Cuidacoches en Santa Fe: el Municipio busca una solución de fondo

La presencia de cuidacoches en Santa Fe capital volvió al centro del debate público, con el municipio decidido a avanzar sobre un problema histórico que mezcla convivencia urbana, inseguridad y una fuerte situación de vulnerabilidad social.

En la ciudad de Santa Fe, los llamados cuidacoches o trapitos forman parte del paisaje urbano desde hace décadas. Lo que comenzó como una changa ocasional se transformó en un fenómeno extendido, asociado a la crisis económica, la falta de empleo formal y los consumos problemáticos. Lejos de resolverse, el tema se volvió uno de los conflictos más complejos para las gestiones municipales.

El municipio ensayó distintas respuestas a lo largo del tiempo. Primero intentó regular la actividad, con registros y zonas delimitadas. Más tarde avanzó hacia la prohibición directa, ante el aumento de denuncias por aprietes, cobros indebidos y hechos de violencia vinculados al cuidado de autos en la vía pública.

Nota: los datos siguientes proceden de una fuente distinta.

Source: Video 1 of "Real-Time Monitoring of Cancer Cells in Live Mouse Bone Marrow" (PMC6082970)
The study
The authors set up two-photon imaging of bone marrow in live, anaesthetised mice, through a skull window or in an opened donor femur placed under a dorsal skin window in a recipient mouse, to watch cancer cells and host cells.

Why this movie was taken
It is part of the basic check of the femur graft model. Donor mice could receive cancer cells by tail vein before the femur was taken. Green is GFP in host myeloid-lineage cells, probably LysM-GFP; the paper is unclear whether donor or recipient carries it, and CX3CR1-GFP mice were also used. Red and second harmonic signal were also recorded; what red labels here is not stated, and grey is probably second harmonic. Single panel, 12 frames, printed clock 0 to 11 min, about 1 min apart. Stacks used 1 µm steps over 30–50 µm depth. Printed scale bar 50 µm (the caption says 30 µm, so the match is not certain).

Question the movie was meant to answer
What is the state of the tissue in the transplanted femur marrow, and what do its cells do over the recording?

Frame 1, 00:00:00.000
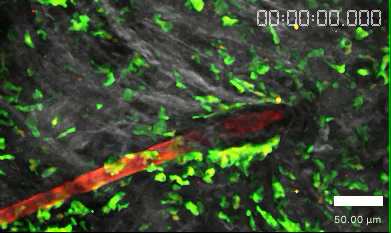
The graft is a piece of donor femur marrow kept alive under a recipient mouse's skin window. Marrow normally makes and stores myeloid cells, packed around thin-walled sinusoids through which mature neutrophils and monocytes leave for the blood. Transplantation cuts that blood supply, so the marrow depends on reconnection to the host, and surgery itself usually recruits myeloid cells. The movie tests whether these cells are alive and moving, and how they relate to the surrounding structures.

Many GFP-positive myeloid cells, roughly 10 µm across, occupy the tissue. Some are round, but many are elongated or branched, shapes that suit crawling neutrophils or spread monocytes and macrophages, although one frame cannot show motility. They lie among fibres that are probably collagen, seen by second harmonic signal. So much fibre and such loose packing suggest a fibrous region, perhaps bone lining, repair tissue or overlying skin, rather than dense marrow.

Myeloid cells line a straight, unidentified red-channel structure about 15–20 µm wide, massing along one flank near its dim end, which tapers inside a dark sleeve free of fibre. It could be a vessel with cells on or around its wall. The closed end and sleeve fit an autofluorescent hair in its follicle at least as well, and neutrophils gather at follicles in inflamed skin (PMC11971313). Overlap in a projected stack cannot place cells inside the structure, and flow is not yet testable.

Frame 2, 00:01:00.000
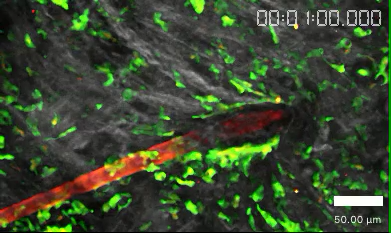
The myeloid cells are alive and reshaping, and most stay in place over this minute, but at least one crawls. Below the red-channel structure, a bent, elongated cell moves its centre about 6 µm roughly parallel to the structure and leaves a small GFP-positive fragment or neighbour behind its rear. That is within the range of crawling leukocytes in other tissues. The many cells holding position could be resident macrophages or arrested neutrophils, and one minute cannot tell these apart.

Farther along and below the structure, another elongated cell and its smaller neighbour send out thin processes that close a gap of roughly 10 µm and now ring an unlabelled space. This could be a macrophage probing or enclosing a dark cell or debris, or two cells bending around an obstacle; one frame cannot show uptake. Above the structure, a branched cell thins through its middle and dims, consistent with retraction or with part of it leaving the imaged depth. Fibres and the red-channel structure stay fixed, so sideways drift does not explain these changes.

The mass along the flank holds firm, suggesting adhesion. The red-channel structure shows no clear flow, leaving its identity open.

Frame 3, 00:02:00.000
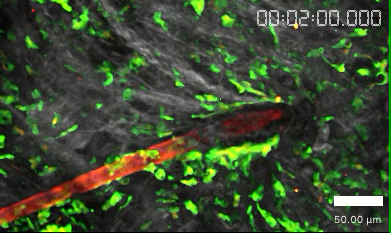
Most myeloid cells remodel their outlines faster than they change position, more like local probing than migration through the graft, but one keeps crawling. Near the flank mass, the elongated cell that moved last minute shifts another 5 µm away from the small GFP-positive fragment or neighbour while its outline thickens, about 11 µm in two minutes in one direction. That is sustained travel, not a single step.

Farther along and below the red-channel structure, the ring has reopened: the bridging process is gone, leaving a compact larger cell and a separate crescent-shaped neighbour around the unlabelled space. The earlier enclosure therefore looks transient, which favours brief probing or contact over completed engulfment, although a process leaving the imaged depth could look the same.

Toward the far side of the graft, beyond the dim end, a rounded cell polarises: it puts out a blunt process toward a ring-shaped neighbour about 17 µm away, while other cells there carry long, thin processes. Protrusive activity is therefore not confined to cells touching the structure. This active shape change suggests living cells with working actin, but does not establish that the graft is perfused. The flank mass and fibres remain in place.

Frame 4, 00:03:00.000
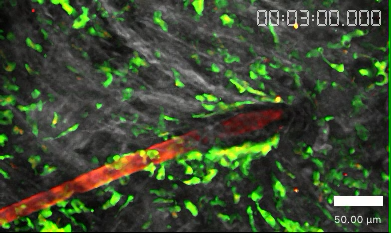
The myeloid cells next to the red-channel structure are now stretching and reaching while their bodies stay anchored. Just below it, a cell that was round at about 11 µm draws out to roughly 15 µm, narrowing toward the structure, where a dimmer cell already lies along the edge. Nearby, a cell gains a clearer neck toward the flank mass. The travelling elongated cell advances about 3–4 µm more and almost meets the cell ahead of it. Actin-driven extension from an attached body would give the stretching, but whether these cells are drawn to the structure or following local contacts is a guess.

On the graft's far side, the polarised cell now reaches its ring-shaped neighbour. A stout process bridges the gap and about half of the cell's GFP signal has left its old position, so this is a body on the move, not just a contact. Above the structure, a dim cell breaks into faint, irregular pieces while its neighbour becomes a thin streak, probably through spreading or leaving the imaged depth, since nothing else indicates death.

Two rounded cells overlying the structure stay put, while a flatter one beside them spreads along its upper edge. The structure's mottled interior is unchanged after three minutes. That weighs against a flowing vessel and makes a hair more plausible, though a stalled vessel remains possible.

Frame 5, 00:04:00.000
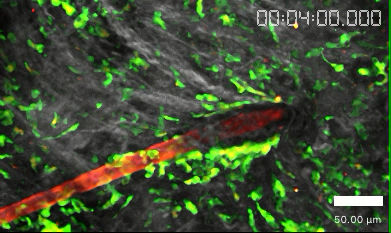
Two myeloid cells just below the red-channel structure now move their bulk toward it, turning last minute's reach into a step. The cell that had stretched from a rounded base through a narrow neck now has a broad foot about 9 µm wide against the structure, partly overlapping the dim cell already there, and its far end has drawn in by roughly 4 µm. A neighbour nearer the flank mass likewise widens at the end that had been its neck, while its bulbous rear slims. This fits amoeboid crawling, with the front adhering and actomyosin contraction probably pulling the body forward. It modestly strengthens the case for local attraction or adhesion to the structure, but two cells cannot establish chemotaxis.

The clearest travel is far from the structure. Beyond the dim end, the polarised cell has now emptied most of its old position and its bulk lies about 17 µm away, beside the dark spot of the ring-shaped cell, trailing a thin tail. The previous occupant fills out on the opposite side, as if making room. So the machinery for rapid crawling is not confined to the structure's edge.

Not all cells advance: one beside the stepping pair curls into a bent shape with a rounded lower lobe. The flank mass and the rounded pair overlying the structure hold firm. The fibre texture shifts slightly, suggesting a small depth change, so cells that merely dim cannot be read as leaving or dying.

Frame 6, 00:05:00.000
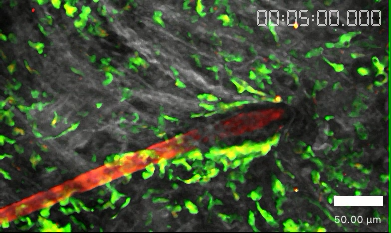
The myeloid cells remain dynamic at their contacts, and the rounded pair overlying the red-channel structure now joins in. A rounded cell with a dim centre loses its outline and becomes an irregular patch continuous with its neighbour. Flattening or crawling along the surface would do this, though a projected stack cannot separate spreading from overlap.

Just below, the cell that stepped toward the structure keeps its broad foot there and overlaps the edge slightly more, while its curled neighbour tightens into a hook. Farther down, the lobed pair smooths out and thickens a tapering process about 10 µm long, pointing toward a small cell that has itself elongated. On the far side, a long process linking two cells has shortened and opened a gap, again suggesting transient contacts, while the cell that travelled still trails its tail.

The large flank mass persists, and no flow is apparent in the red-channel structure.

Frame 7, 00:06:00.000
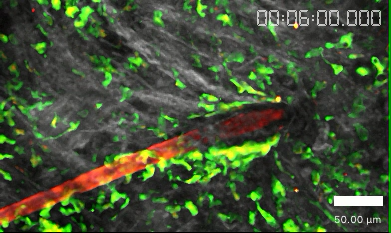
The myeloid cell that had been stepping toward the red-channel structure now completes the move. Its trailing end draws in another 2–3 µm, about 8 µm in three minutes, leaving a short, compact body against the edge. Front adhesion followed by rear contraction, probably driven by actomyosin, fits amoeboid crawling, and one cell's arrival still does not prove attraction. Its hooked neighbour stays attached, but its smooth lower lobe becomes ragged, as if sending out new protrusions.

Farther below, the branched cell beside the earlier ring thins its stalk toward the structure and thickens an arm toward its crescent-shaped neighbour, nearly enclosing the unlabelled space again. The pair returns to the same site, perhaps to probe a persistent object, though uptake is not shown.

Beyond the dim end, the travelling cell pulls in its tail and gathers into a bulky body around the dark spot, ending a relocation of about 17 µm. Below it, another cell reaches a neighbour again through a fine process. The flank mass persists, and flow remains undetected at this frame rate.

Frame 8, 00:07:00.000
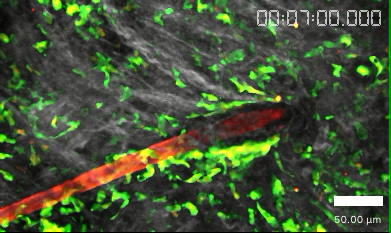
Arrival at the red-channel structure now looks like lasting adhesion: the myeloid cell that compacted against its edge holds its position, and an elongated neighbour reaches across to touch or overlap it. GFP-positive cells now cover about half of the narrow strip along this edge, compared with about a third four minutes ago. The hooked cell keeps its upper end attached while its lower lobe, ragged a minute ago, extends about 5–6 µm away from the structure and curls around a small unlabelled spot. That supports new protrusion; the curl could be a cup or vacuole, but uptake cannot be shown.

On the opposite side, cells draw into a longer, nearly continuous line, and a small protrusion appears at the structure's upper edge, perhaps from a cell lying over it. The branched cell farther below now joins its crescent-shaped neighbour along one side, still without fully enclosing the space.

Beyond the dim end, the fine intercellular process fades almost completely and its cell swells a second lobe away from the former contact, consistent with retraction and a change of direction, or with a depth change. The flank mass persists, and flow remains undetected.

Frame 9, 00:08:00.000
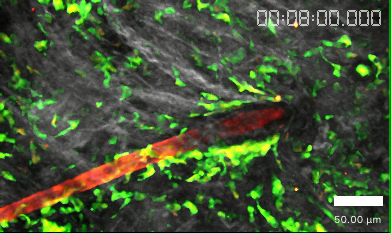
The myeloid cells keep making and withdrawing contacts, while some now gather more densely beneath the flank mass. There, a gap between the mass and the strand below fills with lobed cells, one with a dark centre (a nucleus, vacuole or unlabelled cell). Short-range crawling or spreading would do this, though cells entering the imaged depth would look similar. Next to it, an arm that had reached away from the mass shortens by about 5 µm.

The hooked cell stays attached at its upper end, but its curl reopens into a two-pronged cup, arguing against completed uptake. On the opposite side, the line of cells breaks up as an arched cell separates into dimmer pieces and a rounder body. The small protrusion there lengthens to about 8 µm along the edge, suggesting a cell creeping along it.

Beyond the dim end, a thin process nearly 20 µm long again links the same two cells, so a lost contact is remade within a minute. Farther out, a cell held in a round space free of fibre keeps its place but looks larger and brighter than two minutes ago, by spreading or by rising into the imaged depth. Flow remains undetected.

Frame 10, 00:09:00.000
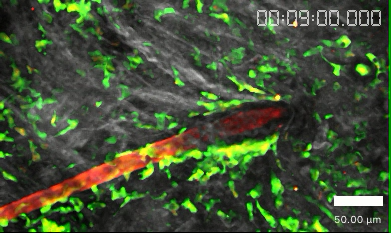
The myeloid cells keep extending while anchored, and another one reaches the red-channel structure. Just below it, a cell that had been separated by a small gap shifts about 4 µm and now touches the edge, while its stalk fades. Nearby, a short attached protrusion sharpens to a point. The hooked cell stays fixed at its upper end, but its two-pronged cup collapses into a compact, ragged lobe, further evidence for probing rather than uptake.

Farther down, a branched cell raises a new lobe as a thin extension and a slender neighbour replace two rounder bodies, nearly bridging them. On the opposite side, faint pieces resolve into a column-like cell rejoining the line, by spreading or entering the imaged depth. The small protrusion on the upper edge does not advance, weakening my suggestion that it was creeping.

Beneath the flank mass, the dark-centred outline disappears, but the cluster stays. Beyond the dim end, the long process persists, so some contacts outlast a minute. Mottling inside the structure keeps its pattern, again showing no flow.

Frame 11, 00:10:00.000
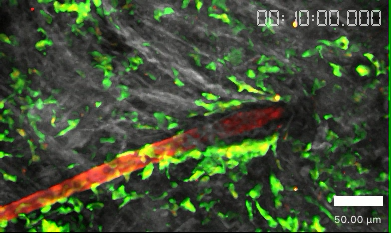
The myeloid cells keep exchanging contacts rather than settling into a fixed network. Beyond the dim end, the long process breaks in its middle, leaving a short curved stub on the upper cell and a tapering point on the lower one, whose two-lobed body stays elongated. Just above, the cell beside the ring-shaped cell draws into a tapered shape and joins it. Contacts there last a few minutes at most, probably through repeated actin protrusion and retraction.

Beneath the flank mass, cells merge into a more continuous sheet and the nearby curved arm connects to it. An elongated cell at its margin sends a tapering tip outward by about 3 µm. This could be local packing or overlap through depth. The hooked cell smooths its ragged lobe into a leaf-shaped body without leaving the red-channel structure, again probing rather than uptake.

Farther below, the outlined unlabelled space breaks open as its neighbour becomes compact. On the opposite side, the column-like cell draws in its base, and a rounded cell lengthens from about 11 to 15 µm. Flow remains undetected.

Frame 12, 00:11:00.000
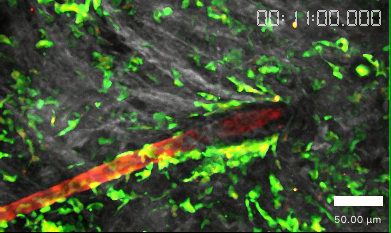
The myeloid cells end the recording alive and still active, most probing near where they began while a minority have travelled. The hooked cell keeps its attachment to the red-channel structure through a pinched neck, while its leaf-shaped body bulges away and splits into two prongs. This repeats its earlier cup, so cycles of protrusion and retraction fit better than progressive uptake. Beside it, a thin curved process bends back into an arch toward the neighbouring pointed cell.

Beyond the dim end, the two-lobed cell extends its tapering process again, about 10 µm, nearly reaching its former partner. Those contacts are therefore revisited, rather than simply short-lived. Farther below, one branched cell gathers into a bulkier body, and a triangular cell gains a lobe or touching neighbour.

Away from the structure, one small cell on the opposite side crawls about 4 µm further from it in this minute. Another, among the fibres, has moved about 18 µm since the start, so crawling is not directed only toward the structure. The sheet beneath the flank mass persists. With mottling still fixed, the movie supports living, motile cells, but shows neither perfusion nor the structure's identity.

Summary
Myeloid cells in marrow are made, stored and released into blood, and also patrol tissue by actin-driven crawling and probing. Here GFP-positive cells sit among probable collagen fibres, beside a straight red-channel structure. Most reshape in place, extending processes and bridging gaps that are made, lost and revisited within minutes. A minority travel. One cell below the structure moves about 14 µm between 0 and 3 min. One far beyond the dim end relocates about 17 µm between 2 and 6 min, ending around a ring-shaped neighbour's dark spot. From 3 to 6 min, a cell just below the structure stretches toward it, plants a broad foot and draws in its rear by about 8 µm, consistent with amoeboid crawling. Others keep their attachments while their free ends form cups and lobes, repeatedly withdrawn.

These steps add up to local gathering on one side. After correction for rising display brightness, GFP-positive cover along the structure's lower edge grows from about 32% at 0 min to 52% at 7 min and then levels off near 50%, while the zone 12–32 µm farther out falls from 32% to 24% by 11 min. Remote tissue changes little (about 10% to 11.5%), and the opposite edge shows no lasting gain. Cells probably move in from nearby, although entry from other depths could contribute. Fibres and the structure's mottling stay essentially fixed.

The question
Partly answered. The imaged tissue contains living, active myeloid cells: they change shape throughout, and a few crawl 10–20 µm within the recording. Cells probe, contact one another and gather along one edge of the red-channel structure, without a streaming population.

The movie does not establish that the graft is healthy or perfused. No flow is apparent, but one frame per minute would miss fast blood cells. Nor does it show that this field is marrow: the loose, fibrous tissue could be repair tissue or overlying skin. Donor or host origin, myeloid subtype and any cancer cells cannot be identified.

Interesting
1. Myeloid cells consolidate along one edge of the structure, mostly between 2 and 7 min. This could be early neutrophil clustering; in inflamed skin, neutrophils move toward hair follicles and cluster there (PMC11971313). The gathering is fairly certain; attraction is a guess, since other cells crawl elsewhere. Track cells in three dimensions, with Ly6G and macrophage markers, and block LTB4 signalling.

2. The structure may not be a vessel. The paper's companion depth series appears to show the same field: a round red cylinder about 20 µm across with a bright rim and dark core, ending in a tapered tip inside a sleeve with little fibre, and the large myeloid mass lies outside it, along the sleeve's rim. Its caption speaks of vascular connections between graft and recipient, but a hair in its follicle, and therefore skin, fits the closed end and fixed mottling better than a vessel, even a stalled one. I am moderately confident. Injected dextran, emission spectra and a deeper stack reaching bone would test this.

3. Several cells surround dark spots or spaces. Far beyond the dim end, one dark spot about 5 µm wide persists while the cell around it appears to be replaced by the newcomer, which suggests an object visited in turn rather than a nucleus. Nearby, a cell curves around another dark space, closing most of the cup by 3–4 min and opening it by 8 min. They may be probing unlabelled cells or debris; depth changes are an alternative. Confidence is low. Nuclear, membrane and pH-sensitive cargo dyes in fast stacks would distinguish these.

Ahora, la gestión local busca ir un paso más allá y promover una ley provincial que le dé un marco jurídico más claro a las intervenciones, permita fijar sanciones efectivas y brinde herramientas para actuar cuando se verifican conductas extorsivas o agresivas hacia vecinos y automovilistas.

Un problema social antes que policial

Detrás de las discusiones sobre orden urbano, el fenómeno de los cuidacoches expone una realidad que se repite en todo el país. Según distintos relevamientos municipales y ONG, una porción significativa de quienes se dedican a esta tarea atraviesan situaciones de indigencia, viven en pensiones o en la calle y no cuentan con ingresos estables.

También aparecen con fuerza los consumos problemáticos, que agravan la conflictividad y dificultan su inclusión en programas laborales o educativos. Organizaciones sociales y especialistas en adicciones advierten que, sin políticas integrales de salud mental y asistencia, cualquier medida puramente represiva tiende a fracasar o a desplazar el conflicto hacia otros espacios de la ciudad.

En paralelo, sectores comerciales y frentistas reclaman desde hace años mayor presencia del Estado. Argumentan que muchos clientes evitan determinadas cuadras por temor a situaciones de tensión con cuidacoches que exigen pagos obligatorios, con montos que en algunos casos dejan de ser una contribución voluntaria para convertirse en una cuasi tarifa informal.

La apuesta por una ley provincial

En este contexto, la Municipalidad de Santa Fe impulsa un esquema que combine controles más firmes con políticas sociales específicas. La búsqueda de una normativa provincial apunta a unificar criterios entre distintas localidades y evitar que, ante operativos en un barrio, los cuidacoches simplemente se trasladen a otra zona o a un municipio vecino.

La eventual ley podría definir con claridad qué conductas serán sancionadas, cómo se coordinarán los operativos con la Justicia provincial y cuáles serán las obligaciones de los municipios a la hora de ofrecer alternativas de inclusión laboral, capacitación y asistencia social.

Mientras tanto, la discusión sigue abierta en Santa Fe. Entre la demanda de mayor seguridad y orden en el espacio público, y la necesidad de atender la emergencia social que empuja a cientos de personas a vivir del cuidado informal de autos, la ciudad busca una salida que no ha logrado consolidarse en décadas.